▸ **INFORMATION SHOWN**
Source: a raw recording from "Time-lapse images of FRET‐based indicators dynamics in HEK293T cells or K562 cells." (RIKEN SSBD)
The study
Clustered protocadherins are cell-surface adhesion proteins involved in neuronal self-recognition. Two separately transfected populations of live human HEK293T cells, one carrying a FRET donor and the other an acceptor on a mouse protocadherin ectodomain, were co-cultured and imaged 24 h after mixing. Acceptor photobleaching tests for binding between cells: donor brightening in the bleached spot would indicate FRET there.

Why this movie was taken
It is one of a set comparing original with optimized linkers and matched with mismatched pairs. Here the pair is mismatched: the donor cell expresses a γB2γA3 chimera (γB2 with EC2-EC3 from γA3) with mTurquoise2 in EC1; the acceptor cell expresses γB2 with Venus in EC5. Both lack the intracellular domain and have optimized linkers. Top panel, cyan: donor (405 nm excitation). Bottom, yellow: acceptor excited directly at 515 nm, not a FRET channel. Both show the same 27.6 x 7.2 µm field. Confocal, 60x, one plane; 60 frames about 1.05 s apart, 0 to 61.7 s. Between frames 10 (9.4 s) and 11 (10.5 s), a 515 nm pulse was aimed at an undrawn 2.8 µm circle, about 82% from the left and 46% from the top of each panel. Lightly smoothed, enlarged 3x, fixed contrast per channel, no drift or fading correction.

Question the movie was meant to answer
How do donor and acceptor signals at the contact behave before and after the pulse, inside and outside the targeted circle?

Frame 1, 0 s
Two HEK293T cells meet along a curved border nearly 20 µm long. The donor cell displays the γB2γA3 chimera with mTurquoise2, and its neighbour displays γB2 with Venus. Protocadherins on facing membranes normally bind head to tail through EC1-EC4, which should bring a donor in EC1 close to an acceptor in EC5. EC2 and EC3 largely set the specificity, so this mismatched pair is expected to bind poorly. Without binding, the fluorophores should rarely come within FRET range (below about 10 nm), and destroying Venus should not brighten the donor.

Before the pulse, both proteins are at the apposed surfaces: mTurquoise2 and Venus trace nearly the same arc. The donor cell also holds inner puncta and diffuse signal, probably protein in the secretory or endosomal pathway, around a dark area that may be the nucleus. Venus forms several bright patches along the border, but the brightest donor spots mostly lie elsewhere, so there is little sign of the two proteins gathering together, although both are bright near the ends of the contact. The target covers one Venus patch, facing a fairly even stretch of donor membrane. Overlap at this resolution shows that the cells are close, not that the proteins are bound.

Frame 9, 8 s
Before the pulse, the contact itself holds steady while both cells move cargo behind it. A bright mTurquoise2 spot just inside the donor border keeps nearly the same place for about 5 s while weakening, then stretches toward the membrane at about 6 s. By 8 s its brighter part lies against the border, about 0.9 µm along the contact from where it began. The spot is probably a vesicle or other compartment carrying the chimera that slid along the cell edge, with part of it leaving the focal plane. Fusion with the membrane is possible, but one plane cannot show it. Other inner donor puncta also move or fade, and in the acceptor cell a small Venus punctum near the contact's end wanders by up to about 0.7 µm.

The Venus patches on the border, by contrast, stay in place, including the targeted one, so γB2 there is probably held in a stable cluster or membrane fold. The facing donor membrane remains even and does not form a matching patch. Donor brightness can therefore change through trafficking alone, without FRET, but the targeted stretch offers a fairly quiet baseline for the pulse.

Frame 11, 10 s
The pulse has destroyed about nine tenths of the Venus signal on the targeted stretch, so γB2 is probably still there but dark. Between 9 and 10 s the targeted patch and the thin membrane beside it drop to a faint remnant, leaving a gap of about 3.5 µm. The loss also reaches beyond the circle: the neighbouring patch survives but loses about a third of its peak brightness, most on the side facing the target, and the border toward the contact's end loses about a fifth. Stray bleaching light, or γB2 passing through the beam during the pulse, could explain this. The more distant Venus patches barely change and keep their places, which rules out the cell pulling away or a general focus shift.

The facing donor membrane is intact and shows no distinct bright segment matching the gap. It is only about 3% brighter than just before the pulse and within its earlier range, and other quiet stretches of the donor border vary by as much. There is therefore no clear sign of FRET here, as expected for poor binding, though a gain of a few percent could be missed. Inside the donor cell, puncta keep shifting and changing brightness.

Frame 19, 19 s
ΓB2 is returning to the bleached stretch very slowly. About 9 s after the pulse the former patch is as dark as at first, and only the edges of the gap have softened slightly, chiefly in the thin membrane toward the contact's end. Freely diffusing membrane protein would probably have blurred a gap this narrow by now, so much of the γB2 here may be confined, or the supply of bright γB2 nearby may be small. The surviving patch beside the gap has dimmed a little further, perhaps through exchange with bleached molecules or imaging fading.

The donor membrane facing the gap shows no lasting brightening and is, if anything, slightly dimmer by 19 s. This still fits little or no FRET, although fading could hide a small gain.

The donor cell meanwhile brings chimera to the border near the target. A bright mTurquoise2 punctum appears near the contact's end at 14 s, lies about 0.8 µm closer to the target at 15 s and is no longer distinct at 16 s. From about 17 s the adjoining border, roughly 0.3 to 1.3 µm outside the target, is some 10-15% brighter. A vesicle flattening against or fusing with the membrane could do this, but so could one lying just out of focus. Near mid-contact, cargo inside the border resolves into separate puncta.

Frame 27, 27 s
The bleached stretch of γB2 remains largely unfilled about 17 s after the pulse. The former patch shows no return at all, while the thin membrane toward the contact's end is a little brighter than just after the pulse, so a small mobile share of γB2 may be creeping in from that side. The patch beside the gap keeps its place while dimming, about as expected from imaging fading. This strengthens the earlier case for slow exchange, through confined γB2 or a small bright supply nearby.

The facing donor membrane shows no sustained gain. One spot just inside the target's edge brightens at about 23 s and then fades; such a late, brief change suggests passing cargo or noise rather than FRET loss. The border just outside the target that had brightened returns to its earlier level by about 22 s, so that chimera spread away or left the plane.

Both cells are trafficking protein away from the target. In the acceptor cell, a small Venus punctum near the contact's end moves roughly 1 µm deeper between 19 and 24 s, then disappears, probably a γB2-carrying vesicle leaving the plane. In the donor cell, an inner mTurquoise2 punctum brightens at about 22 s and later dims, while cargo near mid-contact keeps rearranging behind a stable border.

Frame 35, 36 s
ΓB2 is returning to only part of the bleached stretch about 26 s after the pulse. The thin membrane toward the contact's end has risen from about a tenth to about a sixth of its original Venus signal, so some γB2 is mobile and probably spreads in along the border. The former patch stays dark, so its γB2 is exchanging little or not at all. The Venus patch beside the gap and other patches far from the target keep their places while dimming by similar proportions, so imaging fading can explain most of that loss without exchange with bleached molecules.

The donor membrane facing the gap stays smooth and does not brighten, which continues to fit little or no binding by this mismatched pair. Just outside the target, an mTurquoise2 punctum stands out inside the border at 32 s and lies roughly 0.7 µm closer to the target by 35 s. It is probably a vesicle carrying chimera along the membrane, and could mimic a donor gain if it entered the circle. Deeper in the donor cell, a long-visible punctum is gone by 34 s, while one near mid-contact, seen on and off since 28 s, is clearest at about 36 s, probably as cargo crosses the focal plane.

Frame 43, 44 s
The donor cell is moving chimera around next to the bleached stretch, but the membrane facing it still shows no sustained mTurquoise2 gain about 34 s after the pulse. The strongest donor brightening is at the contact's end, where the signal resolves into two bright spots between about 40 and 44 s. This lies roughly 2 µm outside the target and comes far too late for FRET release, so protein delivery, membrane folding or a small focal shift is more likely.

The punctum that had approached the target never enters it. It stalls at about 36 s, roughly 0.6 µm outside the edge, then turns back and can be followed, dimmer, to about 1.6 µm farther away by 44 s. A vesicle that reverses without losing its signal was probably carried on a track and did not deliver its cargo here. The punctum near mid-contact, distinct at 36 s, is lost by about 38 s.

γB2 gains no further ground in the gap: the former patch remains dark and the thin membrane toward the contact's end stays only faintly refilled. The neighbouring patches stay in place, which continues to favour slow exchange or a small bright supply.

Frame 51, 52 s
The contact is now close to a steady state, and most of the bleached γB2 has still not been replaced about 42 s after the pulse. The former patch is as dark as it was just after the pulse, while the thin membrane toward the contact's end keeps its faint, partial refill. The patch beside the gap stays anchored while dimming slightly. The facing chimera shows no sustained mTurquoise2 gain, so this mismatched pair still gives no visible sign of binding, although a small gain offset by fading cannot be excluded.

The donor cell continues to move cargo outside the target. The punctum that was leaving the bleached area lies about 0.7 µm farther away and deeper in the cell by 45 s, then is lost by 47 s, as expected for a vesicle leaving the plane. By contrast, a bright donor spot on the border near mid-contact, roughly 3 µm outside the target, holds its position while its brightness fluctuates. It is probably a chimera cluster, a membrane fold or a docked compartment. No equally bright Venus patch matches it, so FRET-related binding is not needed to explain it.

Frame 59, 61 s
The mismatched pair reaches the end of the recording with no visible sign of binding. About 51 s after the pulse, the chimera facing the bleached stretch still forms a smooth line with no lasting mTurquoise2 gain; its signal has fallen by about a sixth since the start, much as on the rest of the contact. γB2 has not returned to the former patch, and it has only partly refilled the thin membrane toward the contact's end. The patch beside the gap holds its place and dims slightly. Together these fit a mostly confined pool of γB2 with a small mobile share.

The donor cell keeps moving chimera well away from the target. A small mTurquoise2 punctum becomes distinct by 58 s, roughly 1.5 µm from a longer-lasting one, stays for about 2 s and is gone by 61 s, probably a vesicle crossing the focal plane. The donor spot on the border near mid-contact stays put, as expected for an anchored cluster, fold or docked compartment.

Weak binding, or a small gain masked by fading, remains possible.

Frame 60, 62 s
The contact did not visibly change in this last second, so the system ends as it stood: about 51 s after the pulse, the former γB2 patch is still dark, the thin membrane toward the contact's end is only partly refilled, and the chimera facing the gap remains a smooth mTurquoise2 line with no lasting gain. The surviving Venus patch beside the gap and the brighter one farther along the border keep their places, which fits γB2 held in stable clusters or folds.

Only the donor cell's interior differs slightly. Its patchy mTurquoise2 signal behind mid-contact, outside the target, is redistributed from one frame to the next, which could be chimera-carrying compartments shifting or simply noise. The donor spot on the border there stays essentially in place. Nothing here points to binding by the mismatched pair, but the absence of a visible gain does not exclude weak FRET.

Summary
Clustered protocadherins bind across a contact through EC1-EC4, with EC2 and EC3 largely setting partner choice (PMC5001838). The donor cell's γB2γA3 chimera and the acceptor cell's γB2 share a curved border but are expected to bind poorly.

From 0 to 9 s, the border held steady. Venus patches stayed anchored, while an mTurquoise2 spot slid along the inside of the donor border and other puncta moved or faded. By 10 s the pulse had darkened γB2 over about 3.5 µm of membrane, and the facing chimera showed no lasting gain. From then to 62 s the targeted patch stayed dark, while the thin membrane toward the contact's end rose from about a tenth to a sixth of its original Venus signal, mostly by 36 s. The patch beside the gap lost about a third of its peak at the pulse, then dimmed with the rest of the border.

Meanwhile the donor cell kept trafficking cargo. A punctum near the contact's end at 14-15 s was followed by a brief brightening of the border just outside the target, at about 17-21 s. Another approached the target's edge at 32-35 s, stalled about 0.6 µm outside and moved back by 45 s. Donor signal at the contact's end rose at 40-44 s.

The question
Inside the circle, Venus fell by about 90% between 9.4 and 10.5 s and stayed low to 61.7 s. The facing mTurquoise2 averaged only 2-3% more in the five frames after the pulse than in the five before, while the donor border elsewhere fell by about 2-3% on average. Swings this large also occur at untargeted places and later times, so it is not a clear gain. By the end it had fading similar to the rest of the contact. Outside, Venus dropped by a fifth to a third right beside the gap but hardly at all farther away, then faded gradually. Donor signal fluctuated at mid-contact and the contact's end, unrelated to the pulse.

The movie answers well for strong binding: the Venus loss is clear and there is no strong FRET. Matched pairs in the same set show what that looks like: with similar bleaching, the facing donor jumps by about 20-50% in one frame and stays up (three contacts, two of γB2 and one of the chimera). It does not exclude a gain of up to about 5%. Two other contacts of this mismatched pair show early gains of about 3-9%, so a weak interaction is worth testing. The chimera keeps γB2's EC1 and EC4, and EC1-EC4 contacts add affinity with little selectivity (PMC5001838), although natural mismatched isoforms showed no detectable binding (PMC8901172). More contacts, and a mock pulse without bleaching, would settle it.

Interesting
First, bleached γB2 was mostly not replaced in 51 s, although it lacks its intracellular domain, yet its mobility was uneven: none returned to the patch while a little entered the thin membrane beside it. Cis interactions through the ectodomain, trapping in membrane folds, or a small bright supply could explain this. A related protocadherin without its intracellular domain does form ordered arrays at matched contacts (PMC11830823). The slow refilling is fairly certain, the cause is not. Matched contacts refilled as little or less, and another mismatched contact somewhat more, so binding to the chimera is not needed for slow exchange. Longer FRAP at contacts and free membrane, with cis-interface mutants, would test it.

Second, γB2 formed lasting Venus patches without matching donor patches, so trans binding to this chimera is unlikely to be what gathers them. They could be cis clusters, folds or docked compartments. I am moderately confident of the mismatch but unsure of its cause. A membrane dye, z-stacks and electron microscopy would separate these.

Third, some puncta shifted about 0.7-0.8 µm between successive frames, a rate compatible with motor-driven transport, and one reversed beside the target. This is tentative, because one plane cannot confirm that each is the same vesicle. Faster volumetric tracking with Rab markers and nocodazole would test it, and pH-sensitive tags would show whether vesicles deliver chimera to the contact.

▸ **TASK PROMPT**
Search the entries for the word "brief" and copy every line that holds it.

▸ **SOLUTION TO THIS TASK**
The facing donor membrane shows no sustained gain. One spot just inside the target's edge brightens at about 23 s and then fades; such a late, brief change suggests passing cargo or noise rather than FRET loss. The border just outside the target that had brightened returns to its earlier level by about 22 s, so that chimera spread away or left the plane.
Meanwhile the donor cell kept trafficking cargo. A punctum near the contact's end at 14-15 s was followed by a brief brightening of the border just outside the target, at about 17-21 s. Another approached the target's edge at 32-35 s, stalled about 0.6 µm outside and moved back by 45 s. Donor signal at the contact's end rose at 40-44 s.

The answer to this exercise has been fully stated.